Dieting is especially difficult when it works against itself. When your body answers your dieting adaptively, energy needs drop. Metabolic rate, the rate you use up calories to breathe, to pump blood, to process thoughts—to stay alive—may slow because of dieting. How much energy you need to run the body-machine may adapt to your diet such that in time you need less, and because you need less you lose less, if at all. Losing weight gets tougher. When metabolic rate slows, energy is saved; if you want to take off pounds, you want to spend not save energy. After dieting for a while, even just a couple of weeks, the hourly drain on energy likely decreases. It's as if the body says if you feed me less, I'll need less. But there may be something one can do about the less-feed, less-need metabolic trouble: exercise.

What Are the Dos of Exercise?
1. Check with your physician to see if there are reasons for you to restrict or avoid exercise.
2. Precede exercise with a stretching warm-up and end with a stretching cool-down. Failure to do either could mean soreness later; the pride of exercising on Monday could transmute to the agony of rising from bed on Tuesday.

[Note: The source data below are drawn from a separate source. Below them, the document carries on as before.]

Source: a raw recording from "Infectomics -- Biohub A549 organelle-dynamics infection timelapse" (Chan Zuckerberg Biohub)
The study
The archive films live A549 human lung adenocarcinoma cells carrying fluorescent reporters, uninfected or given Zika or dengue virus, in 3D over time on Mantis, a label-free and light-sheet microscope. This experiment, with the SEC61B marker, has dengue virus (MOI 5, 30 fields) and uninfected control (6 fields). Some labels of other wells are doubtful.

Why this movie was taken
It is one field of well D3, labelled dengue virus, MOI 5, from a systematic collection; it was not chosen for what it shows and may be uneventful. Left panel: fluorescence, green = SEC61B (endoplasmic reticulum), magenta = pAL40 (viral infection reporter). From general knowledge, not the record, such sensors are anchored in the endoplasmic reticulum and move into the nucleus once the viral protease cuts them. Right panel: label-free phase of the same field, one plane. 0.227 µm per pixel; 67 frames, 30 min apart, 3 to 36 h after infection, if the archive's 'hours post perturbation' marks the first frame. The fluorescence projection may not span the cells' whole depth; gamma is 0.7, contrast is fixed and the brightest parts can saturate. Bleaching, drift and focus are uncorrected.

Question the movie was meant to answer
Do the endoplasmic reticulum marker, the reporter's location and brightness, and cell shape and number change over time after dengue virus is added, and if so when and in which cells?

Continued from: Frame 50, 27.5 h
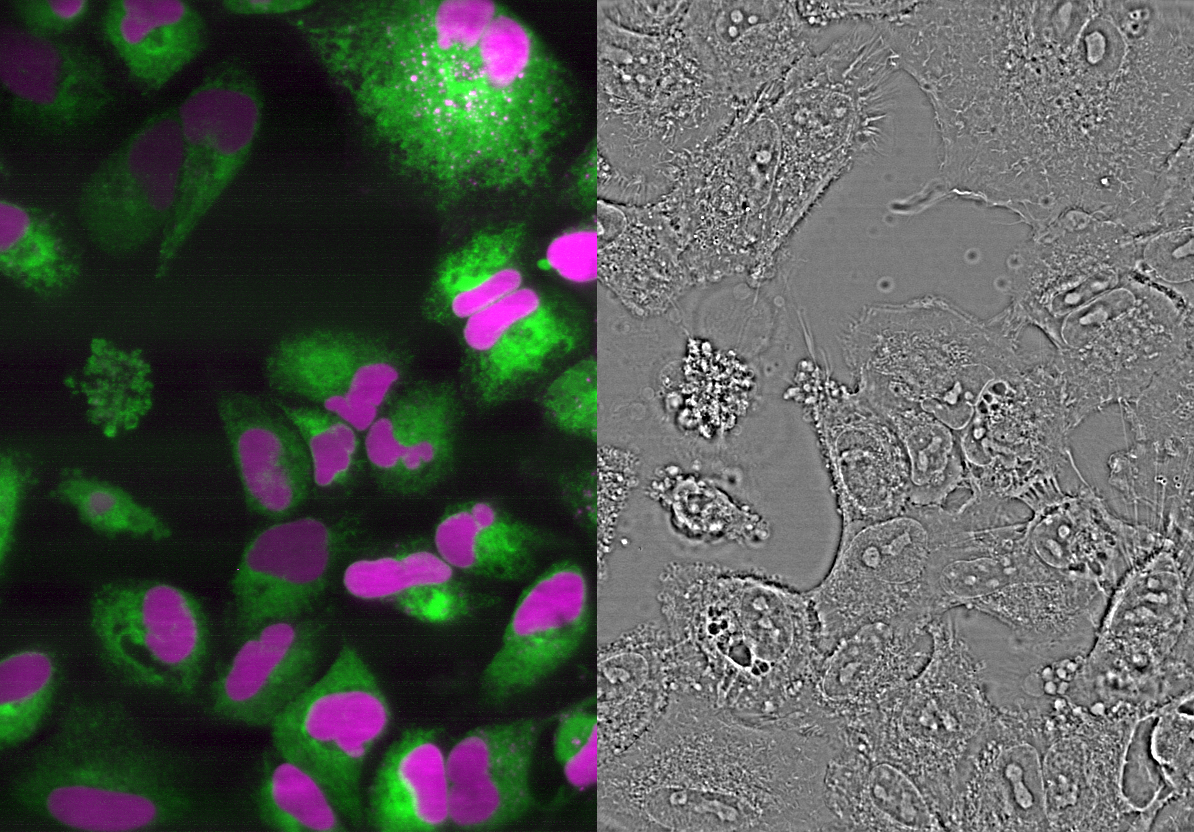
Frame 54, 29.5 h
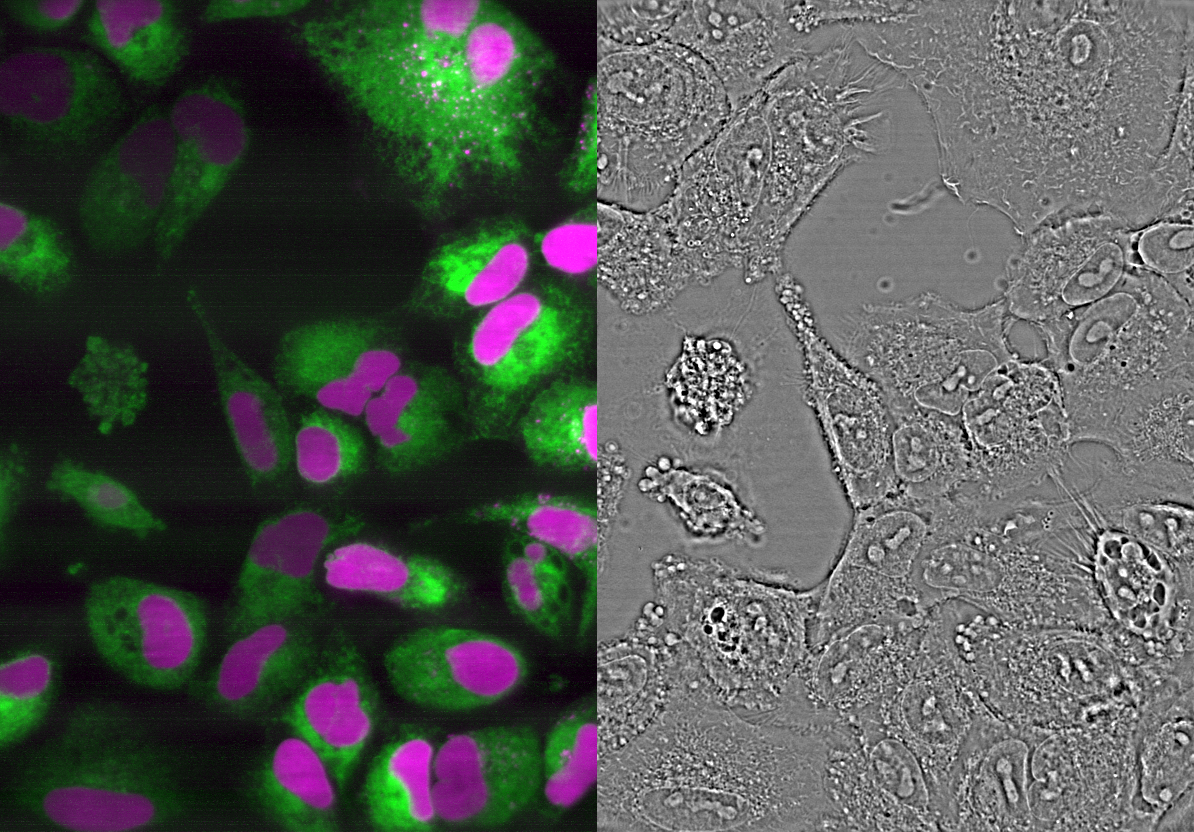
Vacuolation is now accompanied by contraction in the bridging neighbour's lower, lobed-nucleus daughter, the likeliest next cell to die. ER-free vacuoles multiply from 28 h, then the cell withdraws onto taut retraction fibres. By 29.5 h its SEC61B forms thin walls between large vacuoles and its nucleus is small, pinched and dimmer in pAL40, with a separate rounded lobe. Swollen endolysosomes or dilated ER could do this; virus-driven stress is plausible, but the cell has not ruptured. Beside it, the surviving daughter of the 15 h division wrinkles at one end of its nucleus from 28.5 h and its pAL40 turns mottled, without clear release; its sister has already died.

Below the gap, the curved ER-free space instead breaks into smaller vacuoles, so vacuolation alone does not commit a cell to death. The left-hand spindle cell swells pale blebs to 29 h, yet keeps a faint nucleus, leaving its death unconfirmed.

Elsewhere, cells still migrate: the narrow cell extends a long ER-filled process by 29 h, the creased nucleus of the bridging cell's small daughter becomes oval, and the upper-right pair's nuclei separate.

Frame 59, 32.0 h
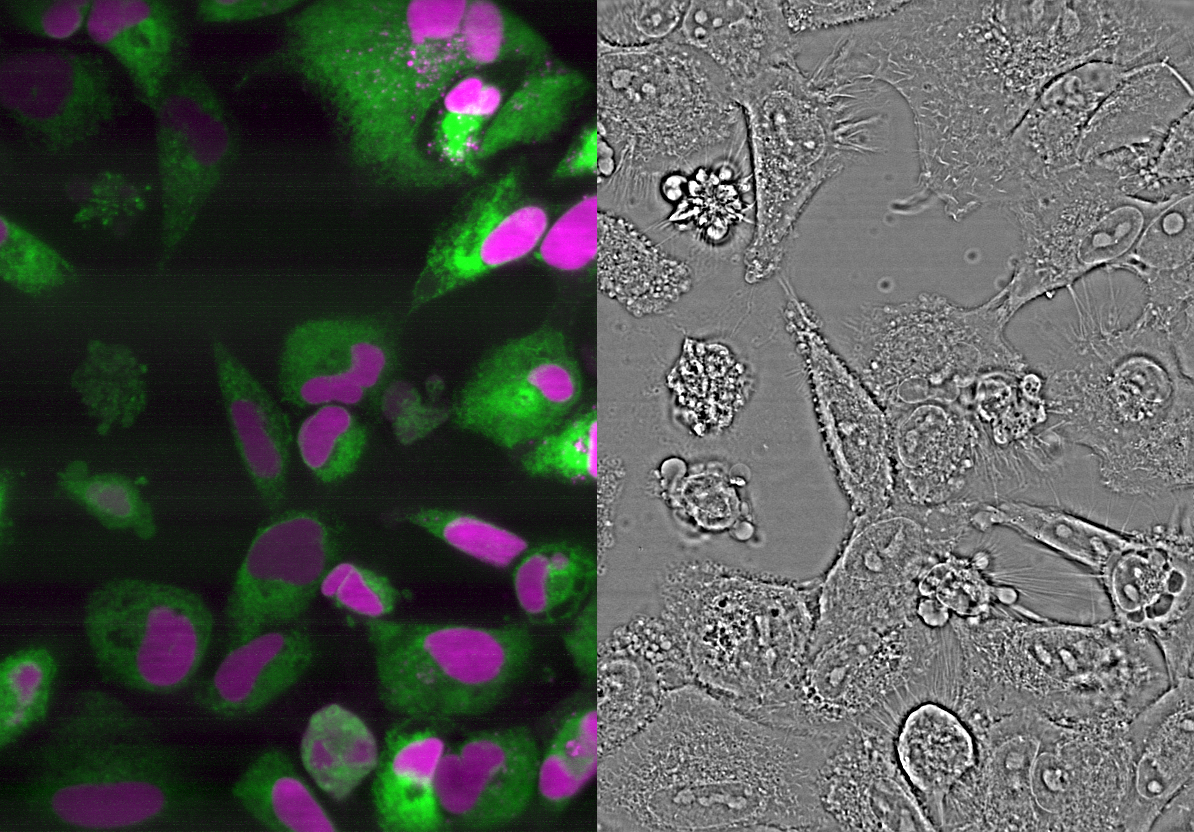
Death now spreads through the field, with most collapses happening within one 30-minute frame interval. One of the upper-left pair, its nuclear pAL40 already faded almost to background over the preceding hours, shrinks into blebbed, SEC61B-speckled fragments by 30.5 h. The right-hand cell of the touching lobed-nucleus pair, the vacuolated cell's sister, collapses at 31 h, and its pAL40 then fades through 32 h while SEC61B remains, probably because soluble reporter leaks out and membrane-anchored protein stays. Both are apoptosis-like; dengue-induced stress is plausible but unproven.

The vacuolated cell does not die next: its nucleus broadens, its ER gathers centrally and large vacuoles still ring its margin in phase at 32 h. Instead, the neighbouring wrinkled-nucleus daughter of the 15 h division abruptly blebs at 32 h, nucleus creased but still pAL40-rich. A lower cell contracts at 31.5 h and is a smooth sphere at 32 h, pAL40 spread through its cytoplasm with patches remaining; mitotic envelope breakdown or dying rupture could explain this.

The lower upper-right daughter migrates away, its nucleus folding, then compacting, as its ER turns diffuse, perhaps early stress.

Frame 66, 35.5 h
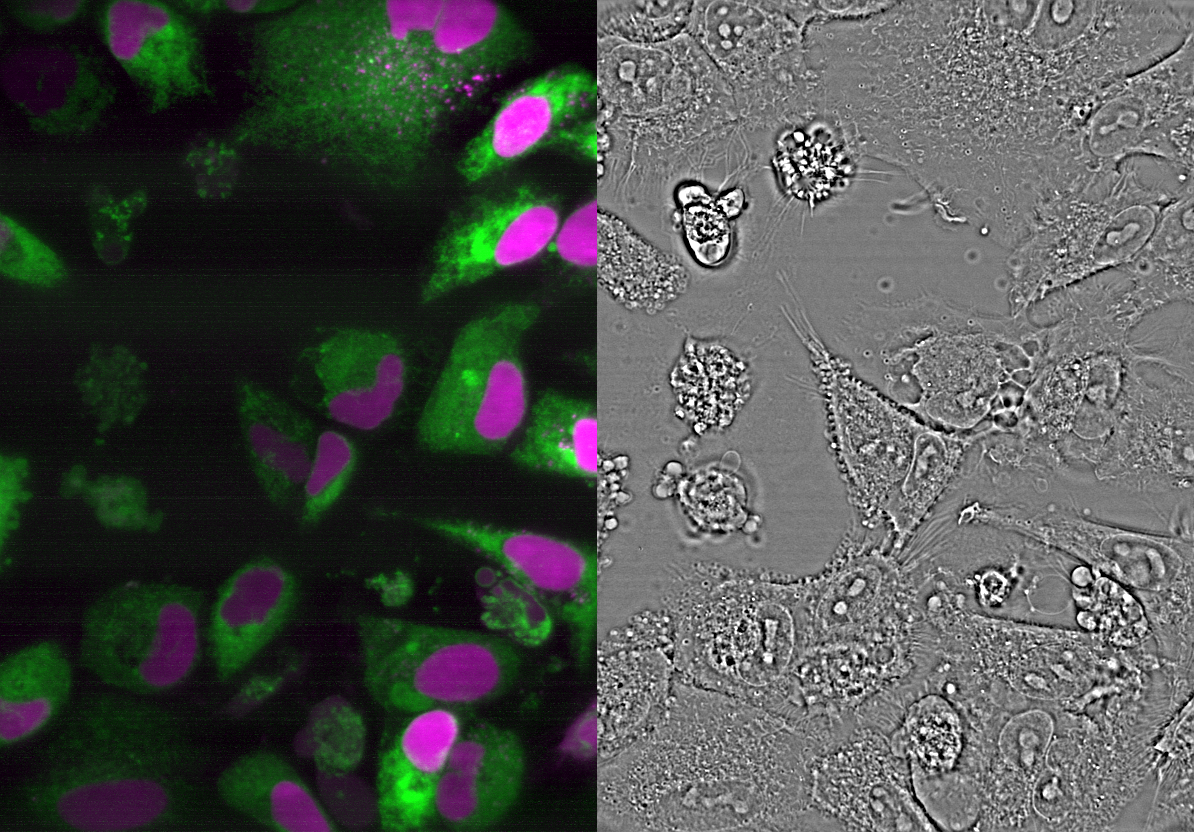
Deaths continue to spread, and the ambiguous lower sphere proves to be one of them: it shrinks into a granular body by 34 h without forming daughters, so its dispersed pAL40 marked dying rupture, not mitosis. The blebbing, wrinkled-nucleus daughter breaks into beads at 32.5 h, rounds up at 33 h, then loses pAL40 as SEC61B debris remains. The surviving upper-left cell, its nucleus already faint, collapses by 34 h. The vacuolated cell rounds up inside a dark rim, ringed by its neighbour's ER, while the neighbour's nucleus bends over it by 34.5 h; this resembles one cell enclosed by another, or simply pressed beneath it. It has ruptured into SEC61B-lined bubbles by 35 h. A lower-left cell, a daughter of the 16.5 h division, gains marginal vacuoles from 32.5 h and loses its nuclear pAL40 by 35 h, and the spindle cell's nucleus fades out too.

Injury can still reverse. In the bridging cell's upper, lobed daughter, the margin vacuolates and nuclear pAL40 halves at 33.5 to 34 h with faint reporter in surrounding blebs, then largely returns at 34.5 h, as if its envelope leaked and resealed, though height could contribute. The lower upper-right daughter's nucleus looks split at 32.5 h, then becomes broad and oval. Many survivors retain nuclear pAL40, so entry precedes death but does not time it.

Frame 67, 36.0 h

3. Avoid trying to be Tarzan or Superwoman. The human body is capable of great deeds, when these are built gradually.
4. Avoid trying to be a weekend warrior. You can't overcome six Rip-Van-Winkle days in one heroic bout.
5. Avoid becoming pace-conscious. Running and tennis and squash are fun and exerting. If you include them in your program of exercise, do so because they're fun, not just because they're exerting. Unfortunately, for many the true measure of the exercise is breathlessness. But if exercise, especially for the beginner (and you're still a beginner even though years ago you weren't) is to be enjoyed and integrated into your day, avoid the kind that makes you gasp for air during and after it. Intense exercise isn't your game. Sustained activity is. WORK LESS, GET MORE. Indeed, jogging a mile in six or eight minutes expends the same number of calories as jogging it in twelve minutes does. The six minute miler burns more calories faster than does the twelve minute miler, but runs half as long as the slower fellow. The greater rate of calorie burning lasts six minutes, the lower rate, twelve; time counterbalances speed. To break records, if you're in good shape, jog fast. But if you're like many of your comrades and exercise is a new challenge or a fond memory, focus on duration; increase time at it before pace of it. Don't jog a mile in eight minutes and end up panting, jog two in twenty-four minutes and spend twice the calories.
6. Avoid exercise-problems and walk. For most of us, regularly walking is the best exercise.